TX Group / Key word(s): Half Year Results
TX Group publishes half-year results for 2025 and announces share buyback programme
26-Aug-2025 / 06:30 CET/CEST
Release of an ad hoc announcement pursuant to Art. 53 LR
The issuer is solely responsible for the content of this announcement.
The results of TX Group for the first half of 2025 show a mixed picture. The digital platforms JobCloud (50%) and SMG Swiss Marketplace Group (30.72%) continued to operate successfully. For Goldbach, 20 Minuten and Tamedia, the environment remained challenging and the transformation under way to reduce complexity and expand the digital offering was being pursued rigorously. The company also intends to launch a share buyback programme in the near future.
In a challenging market environment, the TX Group proved to be operationally robust and was able to drive important strategic initiatives forward. The trends in the different divisions reflected both structural challenges in the media industry and the dynamic performance of digital platforms,
albeit with different manifestations.
In the first half, the TX Group posted consolidated revenues of CHF 426.6 million (previous year: CHF 461.0 million) and operating income (EBIT adj.) of CHF 38. 5 million (previous year: CHF 56.5 million). While the media brands remained exposed to the structural change in the industry, the digital platforms maintained their leading market position. The rigorous implementation of the transformation under way in the media area and investments in the diversification strategy and digitalisation affected the results. One-off effects also had an impact.

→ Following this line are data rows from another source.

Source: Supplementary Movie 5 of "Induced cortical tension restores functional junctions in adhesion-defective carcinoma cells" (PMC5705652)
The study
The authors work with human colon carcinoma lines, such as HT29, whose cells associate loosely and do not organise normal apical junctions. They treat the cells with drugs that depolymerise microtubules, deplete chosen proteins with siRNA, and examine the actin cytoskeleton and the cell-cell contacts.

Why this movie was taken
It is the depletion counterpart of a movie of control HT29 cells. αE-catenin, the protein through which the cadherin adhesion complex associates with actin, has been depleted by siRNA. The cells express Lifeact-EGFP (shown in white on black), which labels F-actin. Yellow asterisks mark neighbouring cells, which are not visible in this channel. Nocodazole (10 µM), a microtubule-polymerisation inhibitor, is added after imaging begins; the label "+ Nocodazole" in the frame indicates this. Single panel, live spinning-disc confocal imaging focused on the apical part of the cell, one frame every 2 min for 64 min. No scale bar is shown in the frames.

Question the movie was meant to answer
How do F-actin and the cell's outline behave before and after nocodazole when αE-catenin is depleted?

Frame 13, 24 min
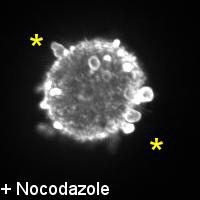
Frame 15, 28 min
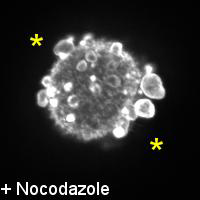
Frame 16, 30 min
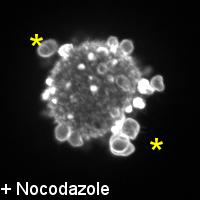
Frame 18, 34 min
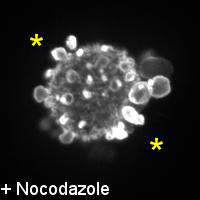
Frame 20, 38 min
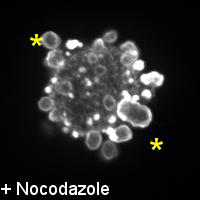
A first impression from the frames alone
A bleb-resistant, nearly straight dim edge with parallel F-actin spikes persists while the cortex above it fails. Frames: faint parallel spikes show between blebs at 24-28, 40-42 and 46-60 min. At 46-48 min they sit on a dim, nearly straight border outside the dense bleb masses, and a dim zone remains outside the bleb masses at 54-56 min. Some streaks at 40-42 min look gently curved, which would not suit taut fibres. Inference: the cell may have two mechanical zones, a blebbing apical cortex and a lower edge still attached to the neighbour or substrate. The spikes could be a residual form of the spike fringe in the control movie, retraction fibres, or filopodia. No dense cable forms, so strong junctional tension is not shown.

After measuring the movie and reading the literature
Thin actin spikes persist beside a blebbing cell
In one cell depleted of alpha-E-catenin and treated with a microtubule drug, a few faint actin spikes appear on the side facing a flat neighbour while the cell bubbles; some were there before the drug, and nothing shows that this side resists bubbling or is pulled tight.

What cannot be tested comes first. This is one cell in one optical plane, with no adhesion marker, no laser cut and no second αE-catenin-depleted movie. Attachment, tension and a separate lower zone are therefore untested.

The first reader saw faint parallel spikes on a dim, nearly straight edge facing the lower neighbour, and proposed a bleb-resistant zone still attached to something.

The spikes are real. Brightened crops show them at 24, 28, 40-42, 46-48 and 50-60 min, with clear peaks in several frames. They are about 1-3.6 µm long and point down-right. Radial ridges occur at the right/lower-right side in 15 of 21 frames from 24 min, 24 ridges against 6 at upper left and 6 elsewhere. The count is noisy, with 14 tangential hits at the same side. The paper's own 52 min panel shows the spikes.

The rest is weaker. The edge is straighter than a circle in three frames, by 1-2 pixels, and was about as straight before blebbing. It is not bleb-resistant: its sectors carry blebs in 10 to 20 of 21 frames, often hiding it. No single spike could be followed beyond 40-44 min.

Short spikes are already visible at 0-4 min, before the drug, on both sides marked as facing neighbours, and bright-field shows the cell abutting a flat lower-right neighbour. The best reading is ordinary filopodia or microspikes at that margin, seen between blebs. One measurement goes against its simplest form: lower-right detections rise from 0.33 to about 1.1 per frame after the drug, while upper-left ones fall. The outline shifts right at the same time, so movement, focus or uncovering may explain this; so may a weak remnant of the control response, for which the knockdown blot leaves room. Even then the rate is about 15% of the control's, which starts at zero and reaches over 7 per frame. Retraction fibres are unlikely, since width along the spike axis does not shrink.

The paper says such protrusions 'did not appear' and 'only bubbling occurred'. For the dense fringe this movie agrees; as an absolute statement it passes over a sparse set visible in its own figure. Fixed depleted cells in Supplementary Fig. 5f show blebs but no clear spikes. Among papers opened, the nearest outside the source describes retraction fibres on rounding cells. What remains new is a footnote from one cell. Counts in many depleted and αE-catenin-null cells, at contact and free margins with z-stacks, would show whether any spikes are drug-induced.

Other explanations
1. Weak residual form of the control's drug-induced junctional protrusions, from incomplete knockdown or αE-catenin-independent anchorage (about 22%). For: rate rises after the drug (0.33 to about 1.1 per frame), same contact-side logic, faint residual band in the blot. Against: some precede the drug, whereas the control has none then (0/frame); only about 15% of the control's rate; no inward edge shift.
2. Retraction fibres (about 12%). For: thin, parallel, on a rounded contractile cell. Against: the SE edge moves outward (20 deg edge 52 to about 64 px) while the W edge moves inward (53 to about 40), and width along the spike axis stays at 99-107 px.
3. Neighbour's actin or out-of-focus bleb membrane (about 6%). Against: neighbour not visibly labelled; bleb membranes appear as rings.
4. Compression artefact (under 5% for the main spikes; some detector hits near asterisks probably are). Against: axes near 35 deg, off the block grid; the published panel shows the same spikes.
5. A taut, bleb-resistant adhesive zone: bleb resistance is contradicted; tautness and attachment are untested.

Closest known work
Nearest: PMC5705652 (source, opened in passages and Fig. 6): the same movie; states that protrusions do not appear after αE-catenin depletion. Left as new: only the note that sparse contact-side spikes are nevertheless visible, in one cell.
PMC10165398 (opened in passages): interphase HeLa cells leave retraction fibres as they round by partial de-adhesion; similar spikes on a rounded cell, but no α-catenin loss, conditions chosen to avoid blebbing, and real retraction, which is not seen here.
PMC7339229 (opened in passages): microtubule depolymerisers cause Rho/ROCK blebbing with focal-adhesion reassembly in endothelial cells; no contact spikes in the passages read.
PMC7140442 (opened in passages): punctate junctions with straight actin fibres after EGF; different trigger.
PMC4742228 (abstract only): microtubule disruption activates E-cadherin adhesion in colon carcinoma cells.
The searches run found no report of contact-side spikes in α-catenin-depleted, nocodazole-treated blebbing cells; they match only titles and abstracts.

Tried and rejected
A first ridge detector repeatedly hit a compression edge near (23,49); near-axis ridges were dropped and the cut widened to 10 deg. Repeated hits at (142,137) and around (49,45)/(59,39), beside the asterisks, remain suspect. The first straightness fit was contaminated by the asterisk (sag 13-22 px) and was redone with masking. The NW strip modulation may be touched by the mask and is not used. Retraction fibres rejected as leading explanation: no shrinkage along the axis. Bleb resistance rejected. My own reading that nothing changes with the drug was tested and did not hold: the SE rate rose, so it was narrowed. Single-spike tracking failed; drift and cell movement could not be separated.

The TX Group investments Swiss Marketplace Group (SMG) and JobCloud made a stable contribution to the Group result in the first half of 2025. Despite declining revenues and lower operating income, the margins at JobCloud remained attractive, and the company posted a solid performance in a challenging market environment thanks to strict cost management. SMG continued to grow its revenue in the first half of 2025. There was strong growth across all business divisions, so revenue rose at a double-digit rate. The margin also improved considerably compared to the same period last year. Preparations for a possible IPO at SMG are moving ahead as planned. The aim remains to ensure the company is ideally prepared to go public to enable long-term growth and strategic flexibility. Further details will be published on the
SMG website
.
The media companies Goldbach, Tamedia and 20 Minuten have further strengthened the digital focus necessary for sustainable development. At the same time, the reorganisation announced by 20 Minuten in June caused one-off costs of CHF 5.3 million.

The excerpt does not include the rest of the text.